Uncertainty Quantification and Data Assimilation (UQDA)



This course will take place in the fall semester of 2018 at the University of Amsterdam.

Uncertainty Quantification and Data Assimilation are concerned with two closely related questions. In Uncertainty Quantification (UQ), the central question is how to deal with uncertainties in mathematical models for simulation and prediction of complex phenomena. Examples are uncertainties about the initial state of a dynamical system, uncertain model input parameters, and model discrepancy (or model error).

Quantifying these uncertainties and assessing their propagation into model prediction uncertainties are key topics. A prototypical problem is to characterize the probability distribution of a model output variable given the distribution of an input parameter, and to do so in an efficient manner. To this end, methods such as stochastic Galerkin, polynomial chaos expansion and stochastic collocation have been developed.

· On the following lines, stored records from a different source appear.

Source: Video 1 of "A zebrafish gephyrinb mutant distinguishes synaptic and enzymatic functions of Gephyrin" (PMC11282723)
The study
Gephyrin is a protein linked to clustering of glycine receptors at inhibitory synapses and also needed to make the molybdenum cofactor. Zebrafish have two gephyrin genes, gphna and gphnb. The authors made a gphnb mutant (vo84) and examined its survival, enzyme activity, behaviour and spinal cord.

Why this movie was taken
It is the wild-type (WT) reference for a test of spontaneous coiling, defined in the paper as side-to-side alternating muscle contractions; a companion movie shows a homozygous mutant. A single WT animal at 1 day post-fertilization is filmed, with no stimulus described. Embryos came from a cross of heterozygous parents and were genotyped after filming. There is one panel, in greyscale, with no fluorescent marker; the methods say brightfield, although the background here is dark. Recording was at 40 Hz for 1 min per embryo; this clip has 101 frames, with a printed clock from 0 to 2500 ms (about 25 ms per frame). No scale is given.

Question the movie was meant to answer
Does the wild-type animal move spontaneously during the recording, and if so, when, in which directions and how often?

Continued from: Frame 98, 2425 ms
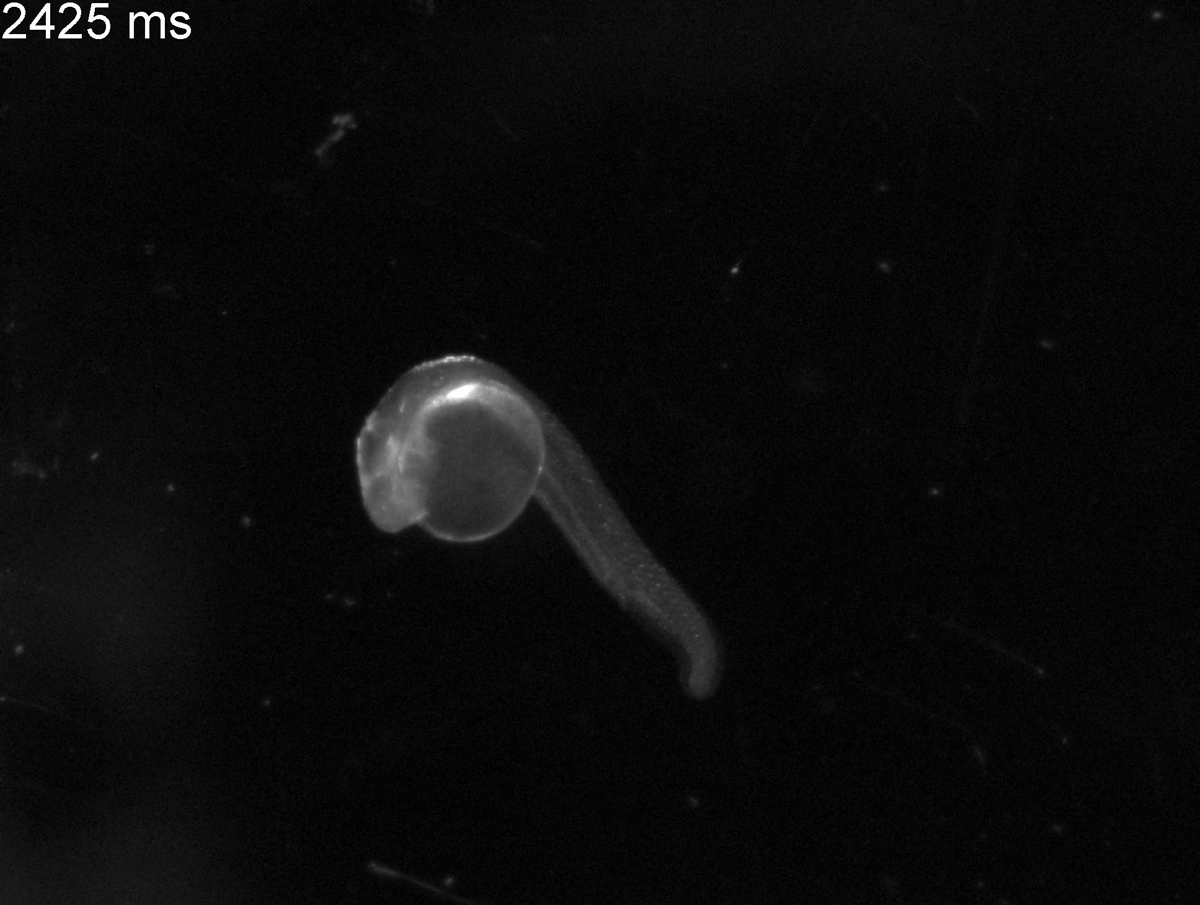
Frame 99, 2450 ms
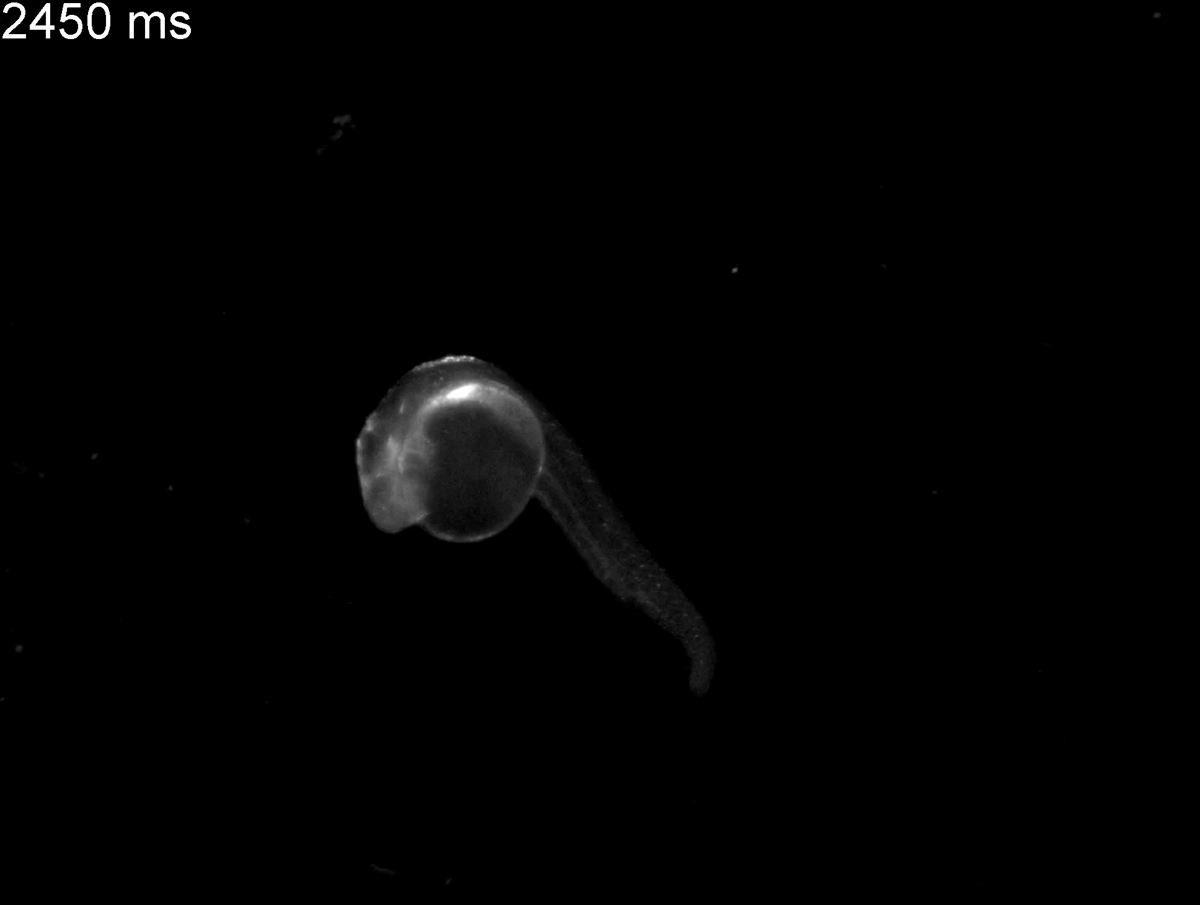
The embryo stays at rest: head, yolk and trunk keep the same positions over this 25 ms step, and the tail keeps its gentle curve toward the yolk's side. The tail end looks slightly thinner and shorter only because the whole scene, debris included, has dimmed, so this is neither muscle shortening nor renewed bending.

The motor neurons are probably still quiet between depolarizations. During the first coil, one step of this length moved the tail visibly, so a comparable burst already under way should show here, though its first weak onset might not. Any remaining creep is too slow to see over one step, which agrees with recoil being almost finished. The count stays at one coil, and with only about 50 ms of the clip left, alternation is still untested.

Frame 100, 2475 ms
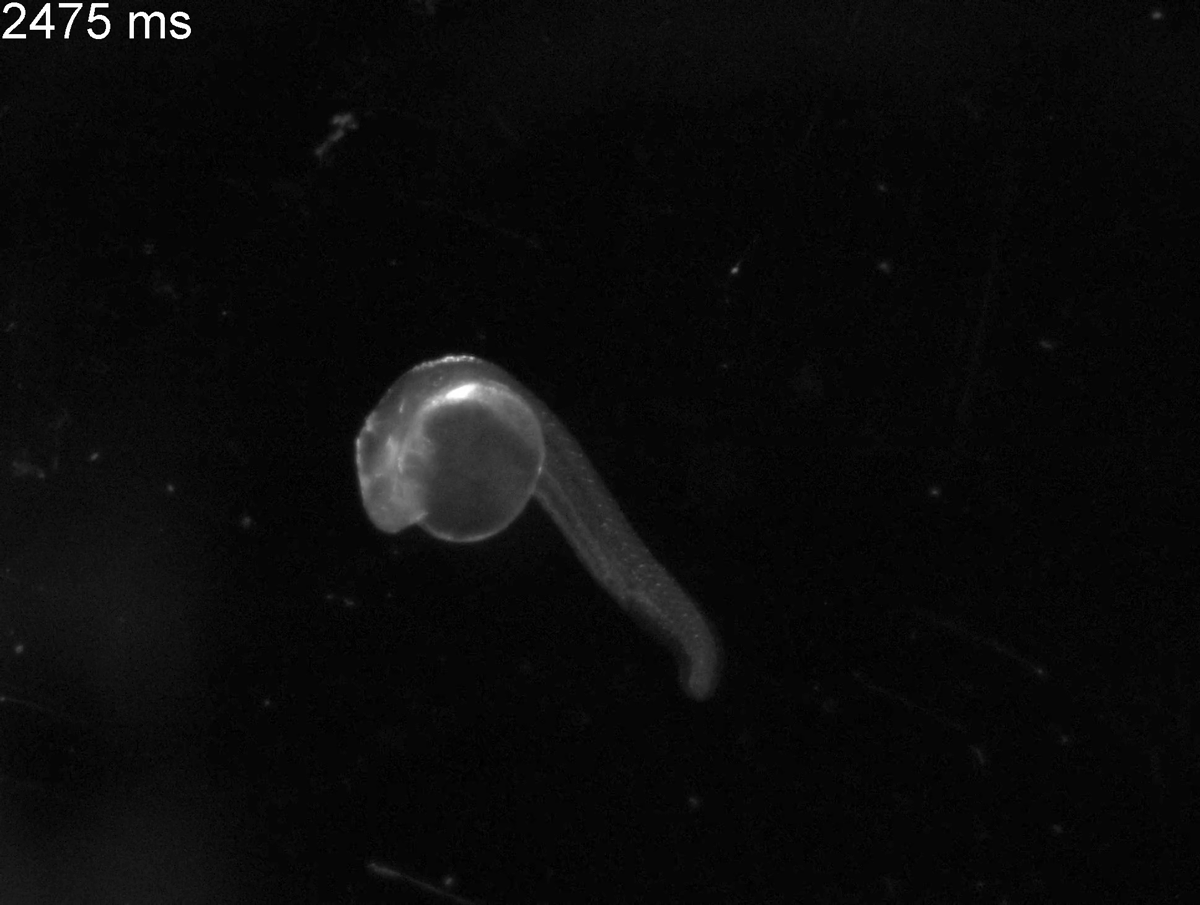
The embryo is still at rest, with no second coil starting: head, yolk and trunk hold their outlines through this 25 ms step. The tail end looks fuller only because the whole scene has brightened, which confirms that its earlier thinning was not muscle shortening. The faint margin now visible around the tail is probably the thin fin fold, which scatters little light.

The body's orientation is also easier to read. The strip along the yolk side of the trunk is probably the yolk extension, ending at a small step near the future vent. If so, the flank faces us and the tail tip curves ventrally. A left or right coil would instead carry it mainly toward or away from the viewer, so this supports resting posture over a weak opposite bend.

The motor neurons are probably still quiet between depolarizations. The count stays at one coil, and alternation is untested.

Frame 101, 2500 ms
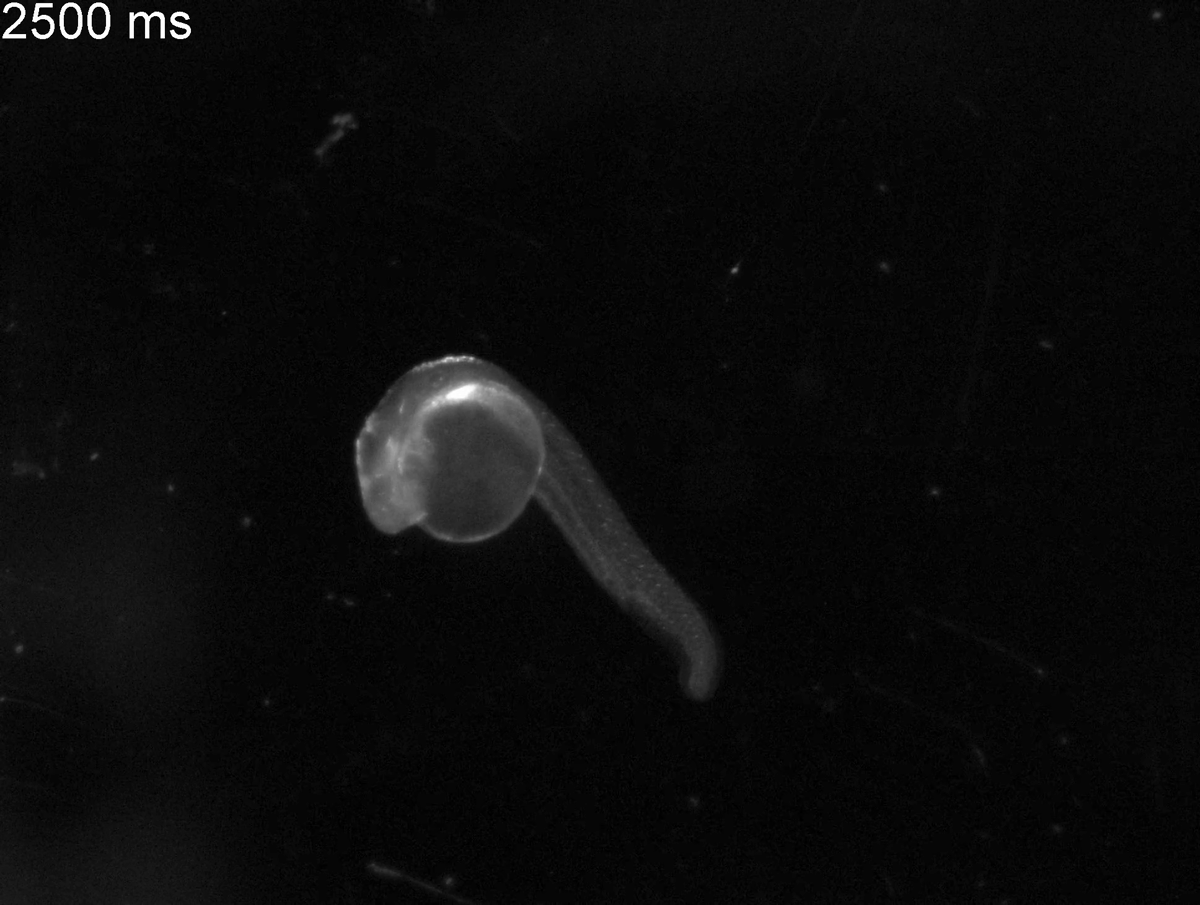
The embryo ends the clip at rest: head, yolk, trunk and tail tip hold their positions through this last 25 ms step, and the tail keeps its gentle ventral curve. No second contraction is under way, so the motor neurons are probably still quiet between depolarizations, although a weak onset could go unseen.

Over 2.5 s, the wild-type spinal circuit and muscle produced one strong coil with no stimulus described. It began between about 100 and 125 ms, wrapped the tail around the yolk by about 350 ms, then loosened slowly from about 525 ms, with most unbending done by about 1450 ms and a fading creep afterward. One-sided motor drive followed by passive recoil probably explains this fast closing and slow opening. The body did not return to its first flank but turned onto the other.

The visible bend went one way only, probably toward the flank that faced away at the start and faces us now: the animal's left, if the image is not mirrored. At this age embryos make both single coils and double coils, two in succession to opposite sides within about a second (PMC8492062). No second coil is seen here, so this was most likely a single coil. Neither alternation nor a reliable rate can be judged from it; both need the longer recording.

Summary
Coiling at this age, from other work, is driven by spontaneous pacemaker activity in electrically coupled spinal neurons (PMC8492062). One side's muscle contracts while crossing glycinergic neurons, whose receptors Gephyrin helps cluster, signal to the other side. Blocking glycine does not stop coiling but can add extra coils (PMC4179717, PMC8492062), so a coil by itself does not report this signal. This movie shows only the resulting movement.

The embryo rested with its tail free of the yolk, then began contracting at about 100–125 ms. Its trunk bent hard beside the yolk, carrying the tail tip to the head by 325 ms. It stayed tightly wrapped to about 500 ms and loosened from 525 ms, straightening from front to back. Most unbending was done by 1450 ms, and a fading creep followed until about 2400 ms, probably by passive recoil.

Followed head to tail, the axis circles the yolk in opposite senses at 0 and 2500 ms. The embryo therefore rolled, probably through a belly-side view at full wrap, and came to rest on its other flank.

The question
The movie answers the question partly. Yes, the wild-type embryo moves without any described stimulus. Rest at 0 ms, closing from about 125 to 350 ms, the tight wrap to 500 ms and reopening from 525 to 1450 ms show one clear coil. No second fast contraction appears by 2500 ms, so this was most likely a single coil rather than one of the double coils also made at this age (PMC8492062).

The direction can be inferred but not proved. At full wrap the yolk's edge lies in front of the head and trunk base, and late in recovery the folded tail end points toward us. Both place the bend on the flank that faced away at the start and faces us at the end, which is the animal's left if the image is not mirrored. I saw no opposite coil, but the tail was hidden from about 350 to 650 ms.

One event in 2.5 s gives no rate and no test of alternation; the full minute is needed. The companion mutant clip also shows one strong coil, starting at about 350 ms, so these two clips alone reveal no difference in coil number.

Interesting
1. The wild-type embryo turned from one flank to the other during the coil and its recovery, whereas the mutant embryo ended on the flank it started on. Coiling may reorient a free embryo through reaction of the heavy yolk and head. The turnover is clear; its mechanism is a guess, and one embryo of each kind says nothing about genotype. Filming from two angles, with embryos free or held by the yolk, would test this and confirm the bending side.

2. The trunk straightened front to back, and the tail tip at its fastest moved only about half as fast as in closing before slowing to a long creep. Anterior motor drive may end first, or drag may leave the tail trailing. I am fairly sure of the pattern, not the cause. Calcium imaging of muscle or motor neurons, and varying the medium's viscosity, would separate these.

3. The tail tip curved ventrally at rest before and after the turnover, and the mutant embryo's tip also curves toward the yolk side at rest. This suggests a built-in posture, perhaps unfinished axis straightening, and not residual coiling. In other work, embryos lacking the Reissner fiber develop a downward curl of the posterior body from 30 hours on (PMC6089837). I am moderately sure. Paralysing embryos and following the curve over the next hours would test whether it needs muscle activity and later disappears.

For Data Assimilation (DA), the main question is how to incorporate data (e.g. from physical measurements) in models in a suitable way, in order to improve model predictions and quantify prediction uncertainty. Here, the focus is on the prediction of nonlinear dynamical systems (the classical application example being weather forecasting). The main techniques developed to approach this question are variational data assimilation, Kalman filtering and particle filtering.

UQ and DA are both very active areas of research and have relevance for a wide range applications including biology, climate science and engineering. Both involve a modern combination of elements from dynamical systems, numerical analysis, probability and statistics.

The focus of this course will be on the mathematical techniques and methodologies developed for UQ and DA. We will cover a selection of the following topics: Stochastic Galerkin method, polynomial chaos expansion, stochastic collocation, sparse grids and quadrature, surrogate modeling techniques, sensitivity analysis, Sobol indices, model calibration, Kalman filter, variational data assimilation, particle filter, ensemble Kalman filter.

Literature: Dongbin Xiu, Numerical Methods for Stochastic Computations. A Spectral Method Approach. Princeton University Press, 2010.

The course starts on Wednesday 5 September 2018. Consult the time table in Datanose for time and location details.